### DATA IN THIS EXERCISE
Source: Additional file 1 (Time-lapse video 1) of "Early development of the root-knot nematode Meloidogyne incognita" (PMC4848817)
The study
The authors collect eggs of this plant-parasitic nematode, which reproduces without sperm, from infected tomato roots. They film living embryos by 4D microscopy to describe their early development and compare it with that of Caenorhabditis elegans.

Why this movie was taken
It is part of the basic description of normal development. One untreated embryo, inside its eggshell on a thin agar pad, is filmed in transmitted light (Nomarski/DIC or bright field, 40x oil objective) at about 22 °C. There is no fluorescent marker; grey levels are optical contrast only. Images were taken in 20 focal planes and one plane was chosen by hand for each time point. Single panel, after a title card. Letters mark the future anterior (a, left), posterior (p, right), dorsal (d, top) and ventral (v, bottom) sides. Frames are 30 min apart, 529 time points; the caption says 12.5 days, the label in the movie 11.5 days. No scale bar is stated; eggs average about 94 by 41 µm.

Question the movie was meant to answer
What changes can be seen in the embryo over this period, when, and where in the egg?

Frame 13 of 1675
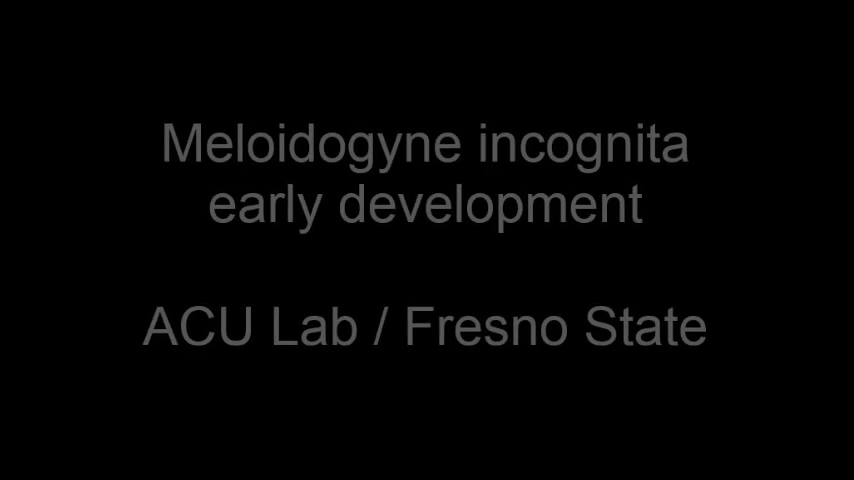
The system is a single embryo of *Meloidogyne incognita*, a root-knot nematode, sealed in an eggshell that averages about 94 by 41 µm. The shell encloses a yolky cell that must build a worm from its own stores, so cell divisions should partition existing cytoplasm rather than enlarge the embryo. In *C. elegans*, the sperm brings in the centrioles and its centrosome cues the anterior-posterior axis, which the PAR proteins then maintain so that the zygote divides unequally. *M. incognita* reproduces without sperm by mitotic parthenogenesis, so its egg must assemble a spindle and choose a posterior pole some other way, probably from maternal components or a cue linked to egg shape or meiosis.

From other work, root-knot nematode embryos cleave slowly, gastrulate, elongate into a folded worm, and moult once inside the shell before hatching as infective second-stage juveniles. This untreated recording asks when and where such changes occur; with 30 minutes between images, it can follow slow cleavage and morphogenesis but may miss fast spindle or cortical movements.

The frame is only the title card, naming the species and "early development", so no embryo is visible and its starting stage, polarity and condition cannot yet be judged.

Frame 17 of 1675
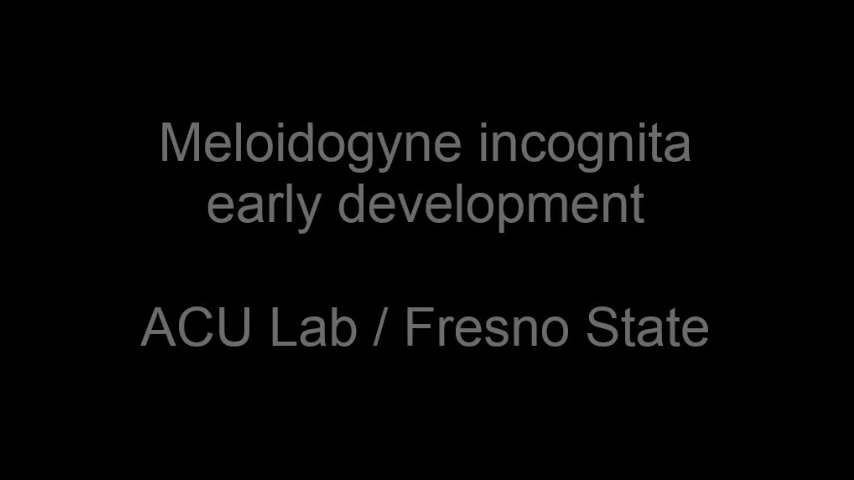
The embryo is still not in view: the title card is only fading in, so this interval shows no biology and represents no developmental time. The embryo's starting stage, polarity and health remain unknown.

When the egg appears, the first thing to settle is whether it is still a single cell or has already cleaved. In a one-celled egg, a clear nucleus among the yolk granules would suggest that meiosis is over and the egg is preparing for its first division, whereas a cleavage furrow would reveal where the spindle lies and whether the daughters are unequal. The orientation letters would not by themselves show that the egg is already polarised, because they mark future sides, which the authors could assign by looking back from later stages.

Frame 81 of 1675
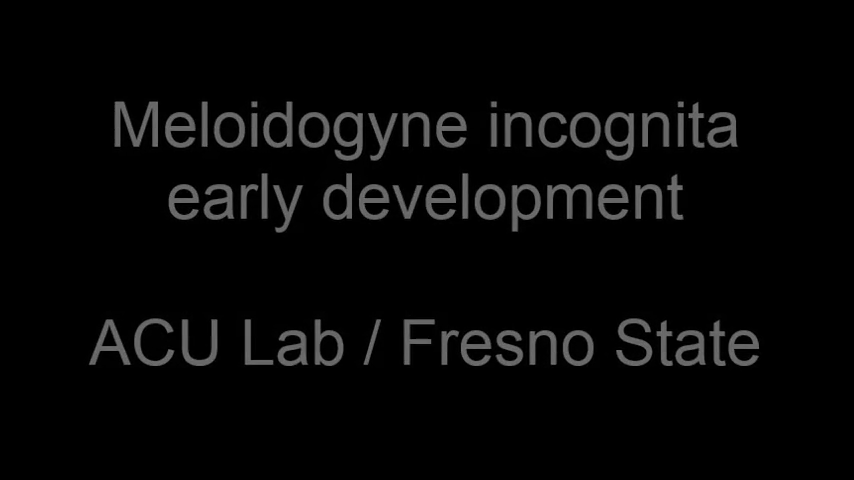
The embryo has still not appeared: the title card brightened and is now fading out, so no developmental time has passed and nothing can yet be said about cleavage, polarity or viability.

One point will matter for reading the first images. Because this egg develops without sperm, it has no paternal pronucleus to meet, so a one-celled embryo should probably show a single maternal nucleus after its meiosis-like division, rather than the two converging pronuclei seen in *C. elegans*. Two clear nuclei would therefore more likely mean that the nucleus has divided or that cleavage has already begun, and a membrane between them would separate those possibilities. With yolk granules scattering light and only one hand-picked focal plane shown, a missing nucleus could simply lie out of focus, or its envelope could have broken down for division.

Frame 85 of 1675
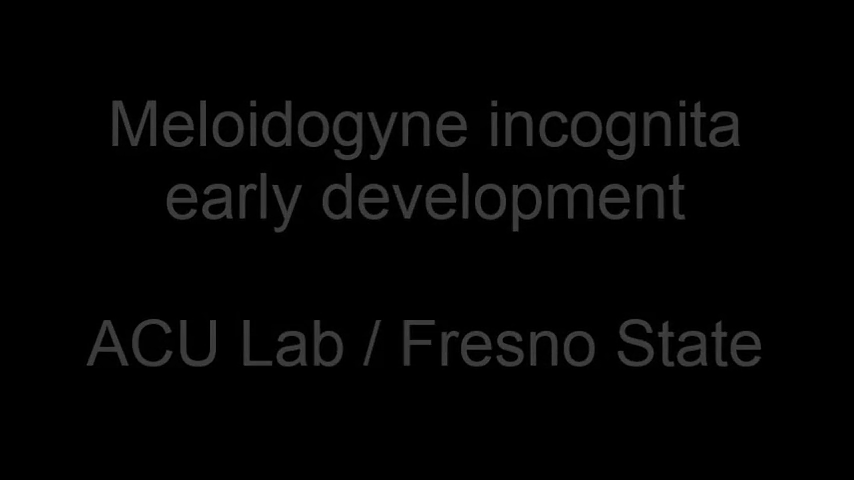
The embryo is still out of view: the title card is only fading further, so no developmental time has passed, and the stage, polarity and viability of the egg remain unknown.

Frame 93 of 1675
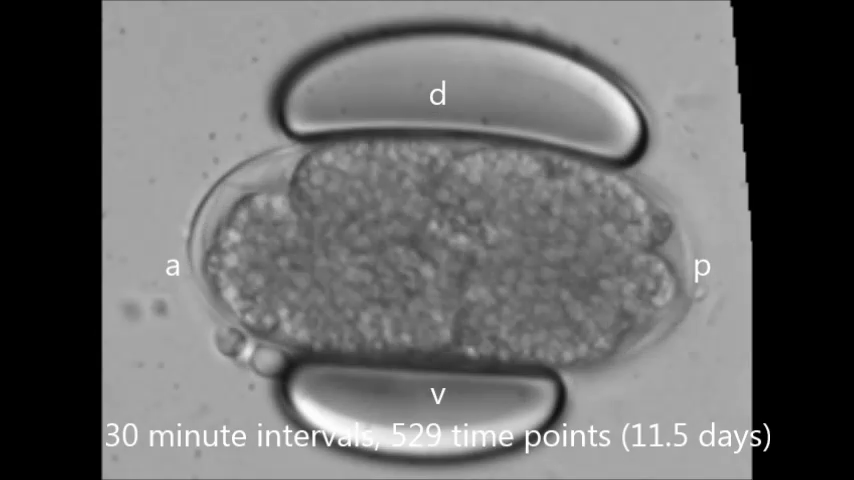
The embryo comes into view probably in the middle of its first cleavage, packed with yolk granules and partly drawn back from its eggshell. No small blastomeres, tissues or worm shape have formed, so nearly all of development lies ahead.

Half an hour earlier, in the first image, a dark line ran inward from the dorsal surface and a curved membrane rose from the ventral side, facing each other near mid-length. Two clefts closing on the same plane are what a transverse furrow should look like, although it cannot yet be followed across the yolk. The surface is also deeply lobed, with a notch on the anterior dorsal side that has moved between the two images and another at the posterior pole. A contracting actomyosin cortex could raise such lobes. Lobes alone would not prove division, because another egg filmed by the same authors becomes strongly lobed for days without dividing.

No clear nucleus is visible; it may be masked by yolk, out of focus or broken down. A small dark body in the posterior notch could be a polar body or a cell fragment. The large rounded bodies flanking the egg are outside the shell, probably bubbles, and not embryonic cells.

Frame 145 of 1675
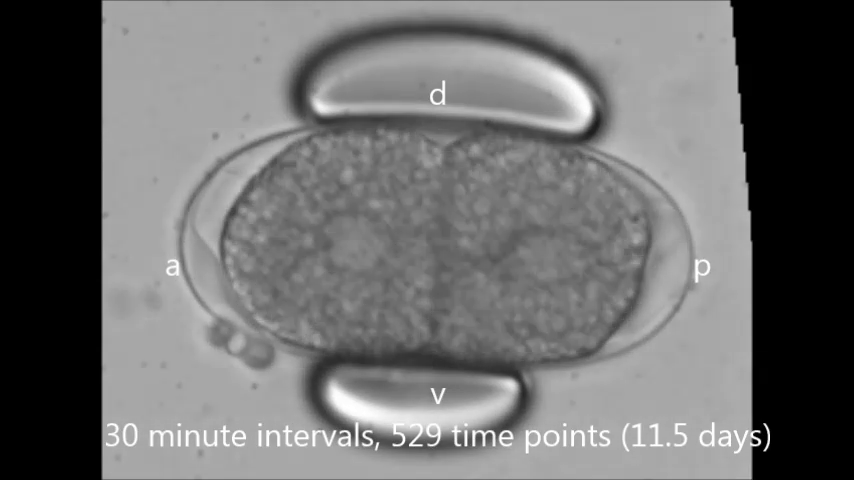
The embryo completes its first division within about an hour and a half of the first image, and a transverse membrane now separates an anterior from a slightly smaller posterior blastomere. The furrow closed at the mid-length clefts, and the pole lobes smoothed away as it finished, which ties them to cortical contraction around cytokinesis. A slightly unequal first cleavage, as in *C. elegans* and the cyst nematode *Heterodera glycines* (PMC5225516), suggests that the egg was already polarised.

A long two-cell pause followed, filling most of these roughly 9 hours. *C. elegans* blastomeres divide again within tens of minutes, so this is a very slow cycle. Cell number stayed the same while a round, yolk-free area, probably the nucleus, became clear in each cell; a change of focal plane contributes to that.

Posteriorly, the clear area has moved toward the cell's middle and now looks elongated and oblique, with a dark streak running toward the shared boundary. That could be early spindle assembly, but no chromosomes or new furrow are visible, so which cell will divide first remains open.

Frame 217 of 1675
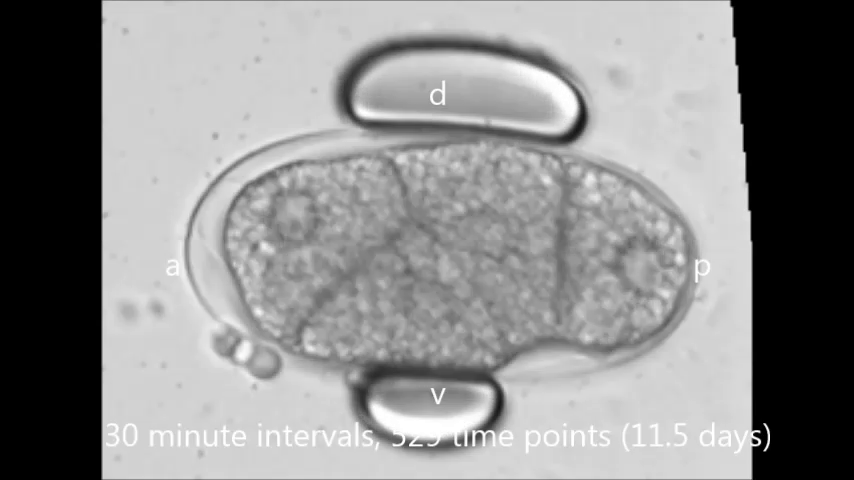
The embryo has gone from two cells to four and has rearranged them from a single file into a staggered, roughly rhomboid packing. Early in these 12 hours the posterior blastomere rounded up and bulged into its neighbour, probably as its cortex stiffened for mitosis, which supports the earlier hint of spindle assembly there. It cleaved about 2.5 hours into the interval, and the anterior cell followed about 1.5 hours later. Both furrows ran across the long axis, so both spindles probably lay lengthwise. Each cell became deeply lobed as it cleaved and smoothed within an hour or so, as at the first division.

Other work describes the same lengthwise, four-in-a-row pattern for *M. incognita* and a relative (PMC3195109), and the same posterior-first order in *Heterodera glycines* (PMC5225516). In *C. elegans* the anterior cell divides first and its spindle lies transversely.

A slower phase followed without division: the second cell from the anterior slid ventrally beneath the first, while the third moved dorsally until it touched the anterior cell. Changing adhesion and cortical tension within a confining shell could drive this.

Nuclei have re-formed near the outer poles of the end cells. The ventral–dorsal cell boundary is faint now, probably from focus rather than fusion.

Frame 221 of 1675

### REQUIREMENT
Take the first line of the material above as the start and the line that contains "Why this movie was taken" as the end. Output only that span, every line exactly as it stands.

### EXERCISE ANSWER
Source: Additional file 1 (Time-lapse video 1) of "Early development of the root-knot nematode Meloidogyne incognita" (PMC4848817)
The study
The authors collect eggs of this plant-parasitic nematode, which reproduces without sperm, from infected tomato roots. They film living embryos by 4D microscopy to describe their early development and compare it with that of Caenorhabditis elegans.

Why this movie was taken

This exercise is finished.